Beim klassischen Crowdfunding bekommst du typischerweise eine Belohnung als Gegenleistung. Beim Crowdinvesting steht stärker eine finanzielle Perspektive im Zusammenhang mit Unternehmensfinanzierung im Vordergrund.
Wie funktioniert klassisches Crowdfunding praktisch?
Du unterstützt ein Projekt innerhalb einer Kampagne auf einer Plattform. Wenn die Kampagnenbedingungen erfüllt sind, wird das Vorhaben umgesetzt und du erhältst die vorgesehene Gegenleistung. Je nach Ablauf können bei Nichterfüllung unterschiedliche Regelpfade greifen.
Welche Belohnungen gibt es typischerweise?

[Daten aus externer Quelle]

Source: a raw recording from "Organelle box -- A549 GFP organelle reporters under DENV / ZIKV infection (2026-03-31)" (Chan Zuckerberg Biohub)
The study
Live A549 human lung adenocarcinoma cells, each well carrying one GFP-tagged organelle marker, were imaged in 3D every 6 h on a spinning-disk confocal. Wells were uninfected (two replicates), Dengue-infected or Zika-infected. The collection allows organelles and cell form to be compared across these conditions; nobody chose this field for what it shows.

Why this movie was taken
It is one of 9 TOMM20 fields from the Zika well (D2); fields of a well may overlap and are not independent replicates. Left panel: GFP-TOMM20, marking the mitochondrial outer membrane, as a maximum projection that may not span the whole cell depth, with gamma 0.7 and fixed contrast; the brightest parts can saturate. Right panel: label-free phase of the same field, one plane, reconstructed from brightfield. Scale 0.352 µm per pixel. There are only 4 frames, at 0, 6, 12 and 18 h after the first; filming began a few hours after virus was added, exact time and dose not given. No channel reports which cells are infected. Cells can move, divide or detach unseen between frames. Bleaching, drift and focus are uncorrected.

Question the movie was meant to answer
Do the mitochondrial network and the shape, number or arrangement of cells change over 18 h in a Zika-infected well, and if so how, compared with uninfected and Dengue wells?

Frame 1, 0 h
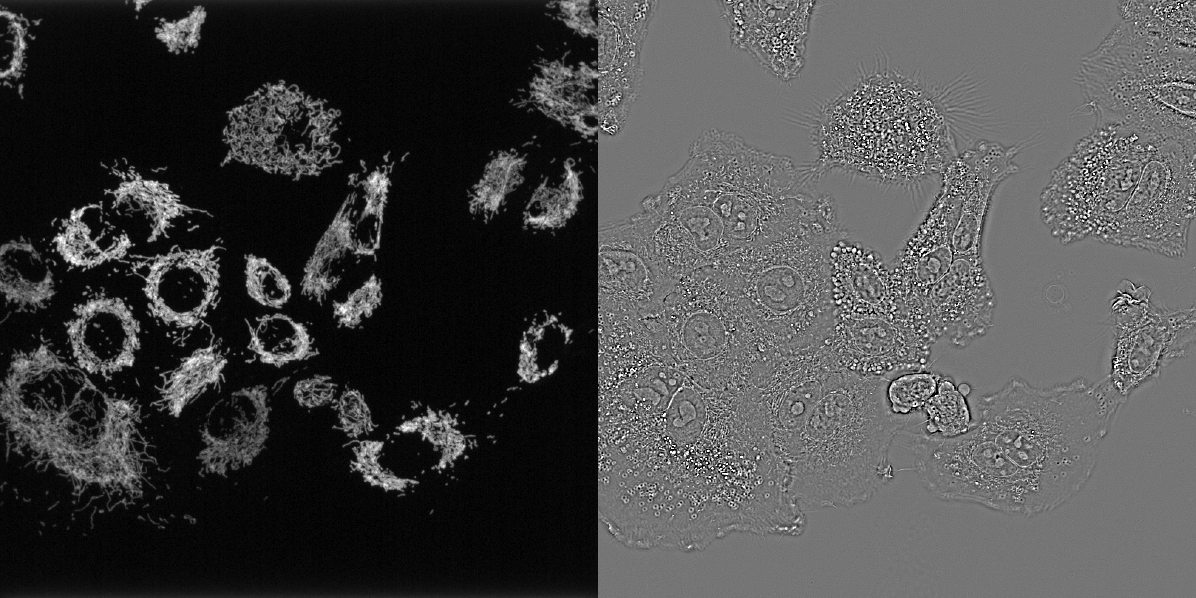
The A549 cells form a flat epithelial island with a few cells around it, and in each the mitochondria are drawn out along the cytoskeleton and continually remodelled by fusion, fission and motor transport. GFP-TOMM20, a receptor of the protein import complex, marks the outer membrane, so it reports where mitochondria are and how they are shaped, not whether they are respiring. In other work, Zika builds replication compartments from perinuclear ER, which contacts mitochondria. Flavivirus studies report both elongation and fragmentation, depending on virus and cell type, so either outcome is open here.

At this first time point the networks look intact. Most cells pack tubules densely around the nucleus, leaving a dark nuclear disc with short pieces and threads toward the periphery; the large spread cell at the island's edge sends out long filaments. One thick, granular cell beside the island is anchored by radial retraction fibres and holds curly, evenly dispersed tubules, probably because it is rounding or respreading around division. Two small, round, abutting cells still contain tubular mitochondria, which suits recently divided daughters better than dying cells, though a single frame cannot settle it. Several cells are rich in vesicles or droplets, but nothing here identifies which cells are infected.

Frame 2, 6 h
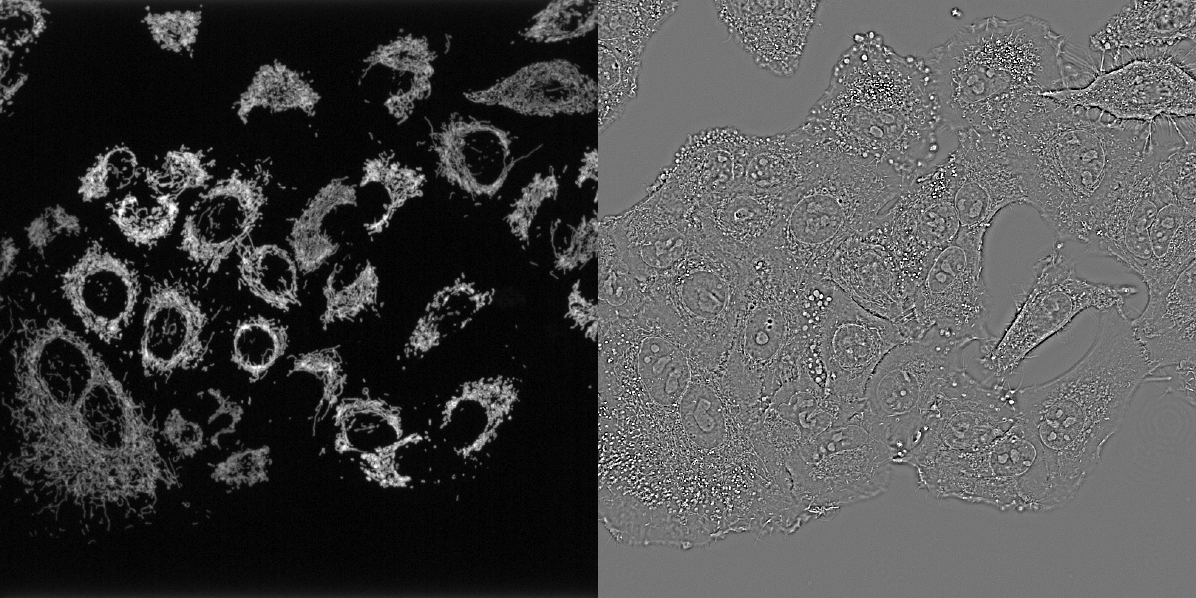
The island is still growing and spreading: its cells have advanced into open ground and joined neighbouring cells in one sheet, so cell-free ground falls from about 38% to 26% of the field. The sheet encloses a gap with a narrow, loosely attached cell inside, probably the cell that stood alone across the open ground at 0 h and has crawled about 30 µm. More separate mitochondrial networks are present than at 0 h, which fits division plus migration into the field, although no mitosis was caught. Flat, nucleated cells with tubular mitochondria occupy the round pair's place, with only a few small dense bodies left at their borders, so the pair probably respread, supporting the daughter-cell reading. Where the thick cell stood there is now a flat cell without radial fibres, its mitochondria gathered beside the nucleus; if it is the same cell, it has finished spreading.

Mitochondria remain mostly tubular and perinuclear, as fusion and fission in balance would keep them. The large edge cell keeps long filaments around two nuclei, while crowded cells at the island's upper left hold shorter pieces, perhaps from recent division or local stress. This variation is no evidence of a virus-driven shift, and nothing yet shows widespread cell death.

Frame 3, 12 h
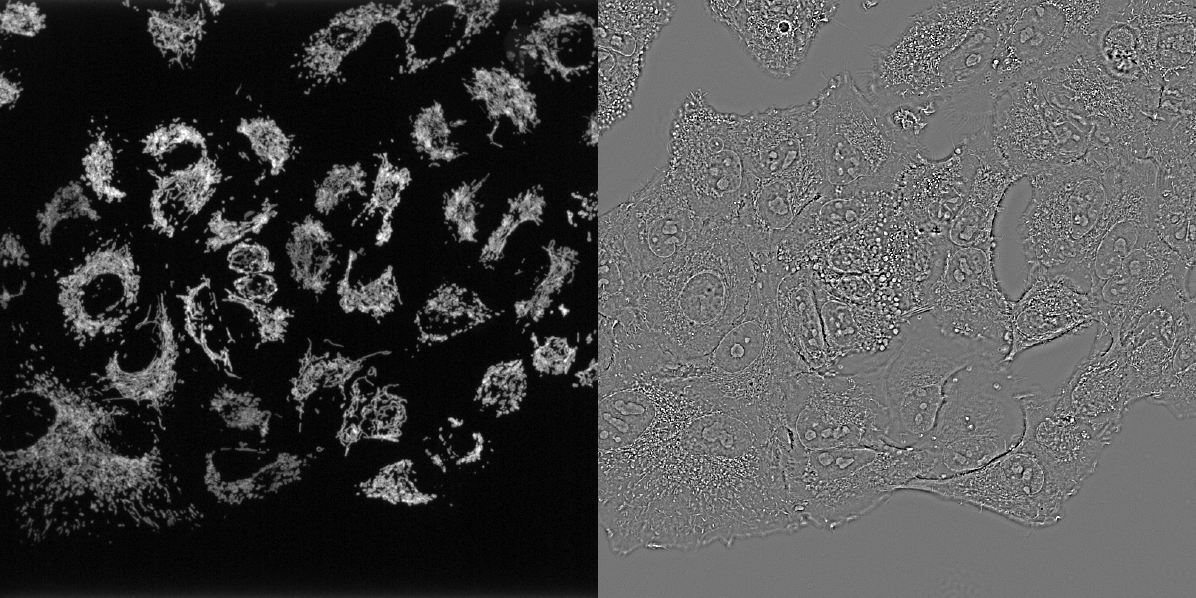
The island is still closing into a continuous sheet: cells along its upper border have spread into open ground, and the enclosed gap has narrowed and split as the narrow cell inside shortened and met its neighbours. Where the round pair stood at 0 h, two very thin, flat cells now share a border and hold long tubules, as respread daughters would. Near the centre, two small, abutting cells hold mitochondria as thin tubular shells. They are probably daughters soon after division, although mitosis was not caught and the vesicle-rich, crowded area around them leaves local stress possible.

The large edge cell has changed most in its network. Its long filaments have largely given way to shorter rods, radially aligned toward its free margin, as more fission or less fusion would produce. The rods are crisply separated and neighbouring tubules stay sharp, which makes a loss of focus less likely without excluding it. Other cells keep threads and perinuclear tubules, so this field shows no uniform switch. A rounded granular body with a faint, diffuse TOMM20 haze and a small vesicular remnant near the upper border may be dying cells, but losses remain isolated and cannot be tied to Zika.

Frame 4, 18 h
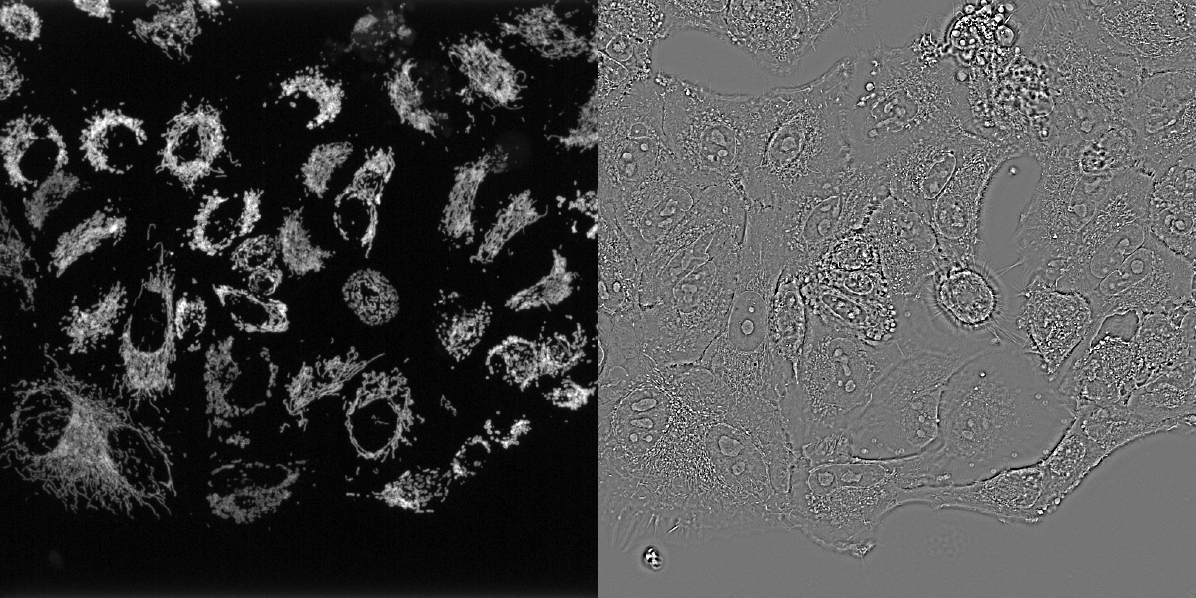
The epithelial sheet keeps filling in, but its behaviour now differs from place to place. Upper-border cells have reached their neighbours, nearly enclosing the open ground. The thin flat cells have spread over most of the lower part of the central gap, leaving its upper slit open. The large edge cell instead withdraws: its bright free margin is gone, radial streaks like retraction fibres mark where it lay, and its mitochondrial front sits about 7 µm further back. Beside the gap, a cell has rounded up with fine attachment fibres and short mitochondria dispersed across its disc. It is probably entering or in mitosis, when mitochondria are known to fragment (PMC3542011), though early detachment is possible. Near the top, a blebbed, vesicular mass with mostly faint, diffuse TOMM20 signal lies over and beside living networks, fitting death of one or more cells there or debris that settled. A second granular body with the same haze lies deeper in the sheet. Zika could contribute, but cells also die without infection.

The large edge cell again has long filaments around both nuclei, so the 12 h shortening was reversible or a focus effect, not progressive fragmentation. Several upper-left cells hold short, thick pieces while others keep threads, so remodelling remains cell-specific. The small central pair is still compact after 6 h, which weakens my fresh-daughter reading and favours crowding or stress.

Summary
A549 cells build an epithelial sheet by division, migration and spreading, while fusion, fission and motor transport along microtubules keep reshaping their mitochondria. At 0 h an island and scattered cells held mostly tubular, perinuclear networks. By 6 h the cells had joined into a sheet around a gap; a thick cell and a round pair were no longer seen, flat cells occupied their places, and no mitosis was caught. At 12 h the upper border had advanced, two thin flat cells shared a border where the round pair had been, and the large binucleate-looking edge cell showed short rods where long filaments had been. By 18 h its filaments were back while its free margin had withdrawn, a cell beside the gap had rounded up with dispersed mitochondria, and a blebbed mass near the top had only faint TOMM20 signal, probably through cell death. Cell-free ground fell from about 38% to 26, 21 and 17% of the field, and visible networks rose from roughly two dozen to more than thirty.

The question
The movie answers partly. Cell arrangement clearly changes: the island becomes a more crowded, mostly continuous sheet (0 to 6 h), and its upper border fills in (6 to 18 h). More networks are visible, through division, entry into the field or both. Mitochondrial shape changes cell by cell, with no sustained field-wide fragmentation, elongation or perinuclear collapse; the large edge cell's change at 12 h had reversed by 18 h.

The comparison fields show no clear Zika difference. Cell-free ground also fell over 18 h in three uninfected fields (47 to 29%, 52 to 37%, 41 to 20%), one Dengue field (46 to 24%) and a second Zika field (42 to 11%). The typical length-to-width ratio of mitochondrial pieces fell slightly here (3.0 to 2.8) and by a similar small amount in all five others; this measure did register the edge cell's 12 h change, but dense networks limit it. Rounded, mitosis-like cells and vesicle-rich cells also occur without infection, and one uninfected field holds blebbed bodies at 18 h. With so few fields and unmarked infection, a subtle effect or one confined to a few cells is not excluded. The time may also be short: in neural stem cells Zika fragmented mitochondria by 24 h and killed only after 48 h (PMC7785723), and A549 cells with intact RIG-I resisted Zika-induced death for days (PMC7349056).

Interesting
1. The large edge cell's mitochondria converge between its two nuclei at 12 and 18 h, when the nuclei lie farther apart than at 6 h. They may share one microtubule-organizing region, as in a binucleate cell, or two cells may overlap. Infection is a third possibility: in A549 cells Zika replication vesicles cluster on one side of the nucleus by 24 h, and in the related West Nile infection, where such clusters sit at the microtubule-organizing centre, mitochondria condense with them by 30 h (PMC13288479). Confidence is moderate for the pattern, low for the cause. Test: stain centrosomes, microtubules, membrane and double-stranded RNA; image every few minutes to see whether the 12 h shortening is real fission.

2. The lower right border changes form without retreating overall. Between 6 and 18 h its deep notch fills by about 16 µm and its far end advances about 19 µm, while the broad lobes become narrow cells along smooth, partly concave arcs and carry short mitochondrial pieces. Actomyosin cables may span between anchored points as the sheet advances, and fragmentation might accompany that tension. The border movement is fairly certain, the link weak. Test: image actin and myosin, then inhibit myosin or ablate the edge.

3. Vesicle-rich cells recur near the island's centre from 0 to 18 h, with a compact pair from 12 h. They could store lipid, be stressed, or be infected; Zika induces vacuoles in other cells (PMC7697661), yet vesicle-rich cells also appear in uninfected wells here, and Zika lowered lipid-droplet number in other human cells (PMC7381349). Confidence in any viral cause is low, and identity across frames is uncertain. Test: lipid and lysosome dyes, viral envelope staining, and counts in matched uninfected fields.

Oft sind es Produkte, Goodies oder Erlebnisse. Je genauer Umfang und Umsetzung beschrieben sind, desto besser kannst du die Leistung einordnen.
Ist klassisches Crowdfunding risikofrei?
Nein. Projekte können scheitern oder sich verzögern. Hinzu kommt können sich Details im Verlauf ändern. Deshalb solltest du prüfen, wie transparent Projekt, Ablauf und Lieferung beschrieben sind.
Welche Projekte sind für klassisches Crowdfunding geeignet?
Klassisches Crowdfunding passt besonders gut zu Projekten mit klarer Zielsetzung, nachvollziehbarer Umsetzung und einer erkennbaren Zielgruppe.